Anyway: This makes the log pretty useless as it is spoiled with 100s of entries caused by bing that can only manually be identified by grepping through the web.log.

Siropu · Apr 9, 2025

smallwheels said:
This makes the log pretty useless as it is spoiled with 100s of entries caused by bing that can only manually be identified by grepping through the web.log.

Do you have any suggestions on how to improve it? Maybe identify legit bots and do not log those?

smallwheels · Apr 9, 2025

Siropu said:
Do you have any suggestions on how to improve it? Maybe identify legit bots and do not log those?

Could be an idea.
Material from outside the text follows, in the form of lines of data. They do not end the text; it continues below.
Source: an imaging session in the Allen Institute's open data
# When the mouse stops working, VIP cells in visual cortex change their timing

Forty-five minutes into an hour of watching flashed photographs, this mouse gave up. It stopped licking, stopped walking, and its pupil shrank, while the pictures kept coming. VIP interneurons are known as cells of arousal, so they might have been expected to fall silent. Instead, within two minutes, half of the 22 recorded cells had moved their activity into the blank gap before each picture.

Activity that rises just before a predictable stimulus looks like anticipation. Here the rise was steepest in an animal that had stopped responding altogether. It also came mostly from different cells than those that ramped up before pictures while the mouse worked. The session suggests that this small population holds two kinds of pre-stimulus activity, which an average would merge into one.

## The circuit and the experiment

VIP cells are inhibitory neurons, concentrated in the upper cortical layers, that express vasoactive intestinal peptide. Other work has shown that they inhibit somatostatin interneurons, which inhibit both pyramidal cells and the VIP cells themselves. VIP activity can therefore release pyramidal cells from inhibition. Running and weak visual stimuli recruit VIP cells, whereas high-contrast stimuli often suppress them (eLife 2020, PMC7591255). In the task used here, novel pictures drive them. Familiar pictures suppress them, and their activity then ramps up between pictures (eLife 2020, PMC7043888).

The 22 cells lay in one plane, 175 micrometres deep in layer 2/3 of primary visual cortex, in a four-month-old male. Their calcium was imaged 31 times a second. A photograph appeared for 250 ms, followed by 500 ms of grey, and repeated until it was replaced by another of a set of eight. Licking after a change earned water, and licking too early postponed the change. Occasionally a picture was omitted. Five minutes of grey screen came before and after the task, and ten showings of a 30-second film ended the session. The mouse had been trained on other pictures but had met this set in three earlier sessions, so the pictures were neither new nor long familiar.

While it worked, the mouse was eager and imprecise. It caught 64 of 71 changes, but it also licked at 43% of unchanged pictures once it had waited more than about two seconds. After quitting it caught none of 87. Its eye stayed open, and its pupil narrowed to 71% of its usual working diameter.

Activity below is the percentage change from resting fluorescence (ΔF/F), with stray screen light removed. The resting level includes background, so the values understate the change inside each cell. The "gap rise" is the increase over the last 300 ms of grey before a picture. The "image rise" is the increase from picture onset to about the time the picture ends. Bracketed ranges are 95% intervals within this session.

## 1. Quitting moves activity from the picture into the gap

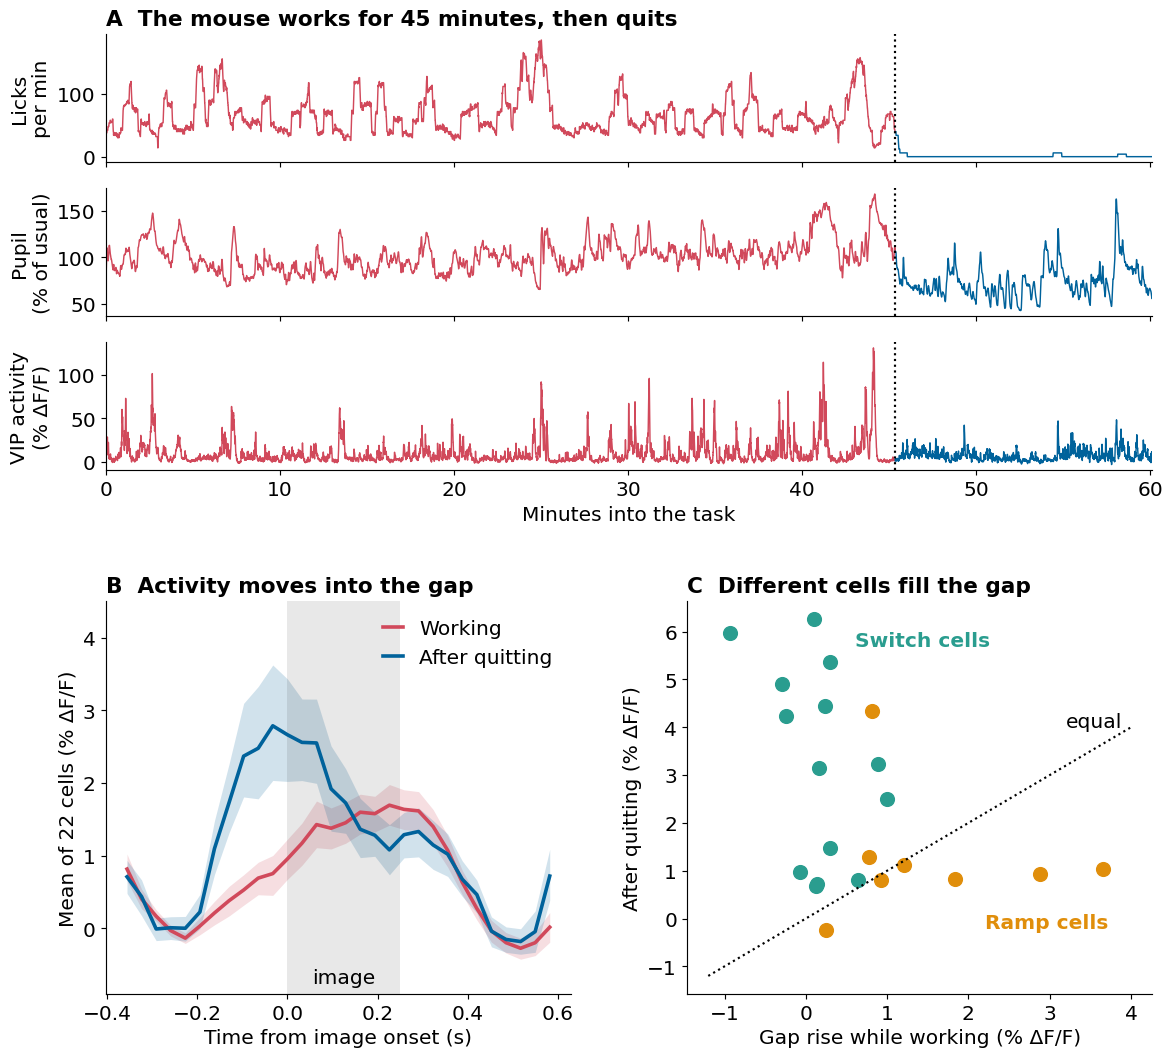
The figure shows the whole hour (A), the average cycle around one picture (B) and each cell's gap rise in the two states (C). While the mouse worked, the population peaked about 230 ms after picture onset. After it quit, the peak came about 30 ms before onset. The gap rise grew from 0.7% (0.4 to 0.9) to 2.5% (1.9 to 3.2). It increased significantly in 11 cells and decreased in two. Twenty of the 22 cells shifted earlier in the cycle, and the median shift was about 150 ms.

The typical amount of activity did not fall, with a median of 5.3% before quitting and 5.9% after. The mean fell from 10.3% to 7.5%, because the working mouse had occasional surges of VIP activity that sometimes exceeded 100%.

The new activity took the form of a burst. It began abruptly about 300 ms after a picture vanished and peaked near 470 ms. It cannot be explained by movement, since the animal was still and the brain showed almost no shift in time with the pictures. Nor is it light from the screen, which was a constant grey at that moment.

One possible mechanism is a rebound. A picture may leave the quiet cortex or its thalamic input inhibited for a few hundred milliseconds, after which activity returns in a synchronous wave. The fixed rhythm of the task would place that wave just before the next picture. This is a guess, because the gap between successive flashes was fixed, and a delay after one picture cannot be told from a lead on the next.

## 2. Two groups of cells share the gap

A low hanging fruit would be to add the user agent to the log, possibly abbreviated, and in the next step to give the opportunity to filter on or a number of them out.

Reason is that potentially one wants to see if indexing bots get a 404 as this might be important for SEO ranking and maybe some of those are fixable.

In the perfect world one would have kind of clusters like bot/no known bot and within the bots cluster a classification into groups like wanted, unwanted/ignorable or eventually something like "Search engine indexing bot" or alike. If one could create or name such clusters indivually and add useragents to them manually this would be even better.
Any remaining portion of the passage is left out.